Note that for the above, Purple AI has auto-generated a summary of the alert to speed and increase comprehension, provided community context for the alert, and a quick start into further investigation of the activity in question. As with all alerts, the top panel provides quick navigation for security teams to build a no-code Hyperautomation workflow for future alerts of the same kind.
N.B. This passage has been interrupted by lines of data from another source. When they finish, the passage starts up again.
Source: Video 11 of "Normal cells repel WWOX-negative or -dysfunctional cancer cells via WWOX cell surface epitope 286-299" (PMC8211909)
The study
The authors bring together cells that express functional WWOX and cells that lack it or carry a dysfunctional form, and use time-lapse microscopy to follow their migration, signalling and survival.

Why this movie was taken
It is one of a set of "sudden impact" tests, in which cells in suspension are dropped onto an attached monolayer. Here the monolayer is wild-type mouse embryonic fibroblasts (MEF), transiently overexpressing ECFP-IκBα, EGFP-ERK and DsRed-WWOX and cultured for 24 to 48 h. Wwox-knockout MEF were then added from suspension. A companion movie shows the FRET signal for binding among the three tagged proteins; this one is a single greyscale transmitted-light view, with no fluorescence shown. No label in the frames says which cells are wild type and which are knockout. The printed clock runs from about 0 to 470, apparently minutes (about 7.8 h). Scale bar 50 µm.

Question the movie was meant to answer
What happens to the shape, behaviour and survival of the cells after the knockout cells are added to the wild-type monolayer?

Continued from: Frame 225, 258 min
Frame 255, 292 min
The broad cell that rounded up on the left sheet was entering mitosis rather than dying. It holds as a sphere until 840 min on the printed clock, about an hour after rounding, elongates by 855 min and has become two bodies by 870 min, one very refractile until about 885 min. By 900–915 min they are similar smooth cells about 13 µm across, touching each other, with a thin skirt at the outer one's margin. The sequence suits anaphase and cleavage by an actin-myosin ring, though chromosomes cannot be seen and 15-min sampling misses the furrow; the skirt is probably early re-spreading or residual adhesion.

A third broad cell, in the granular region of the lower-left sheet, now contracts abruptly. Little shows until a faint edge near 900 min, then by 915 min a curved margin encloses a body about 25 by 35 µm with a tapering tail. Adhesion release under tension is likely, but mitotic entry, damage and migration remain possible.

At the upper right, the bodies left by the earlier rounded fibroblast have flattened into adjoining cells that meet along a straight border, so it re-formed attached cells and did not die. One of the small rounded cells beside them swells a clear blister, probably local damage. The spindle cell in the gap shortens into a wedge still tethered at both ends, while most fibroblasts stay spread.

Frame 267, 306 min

Singularity Cloud Security empowers today’s organizations with AI-driven, automated protection that is tailored to protect dynamic cloud environments. By unifying agentless visibility and real-time workload defense, it reduces complexity while enhancing threat detection and response. Shifting security left, hunting for exploitable risk, and detecting and responding to real-time malicious activity, Singularity Cloud Security provides a layered defense to the threat vectors of today and tomorrow. Businesses can stay agile, secure, and resilient against the fast-evolving cyber risks developing across multi-cloud infrastructures.
Conclusion
In this post, we demonstrated multiple ways to misuse the default attached role in SageMaker’s quick setup configuration, highlighting the security risks inherent in overly permissive IAM policies. While Jupyter notebooks offer a powerful environment for ML development, their default settings can inadvertently expose AWS resources to unintended access. These findings underscore the importance of enforcing least privilege principles, auditing IAM roles, and implementing guardrails such as SCPs, VPC constraints, and custom permissions.
To support a secure and compliant ML infrastructure in AWS, we encourage readers to follow best practices outlined in AWS’s guidance on Identity Management and Network Management for SageMaker.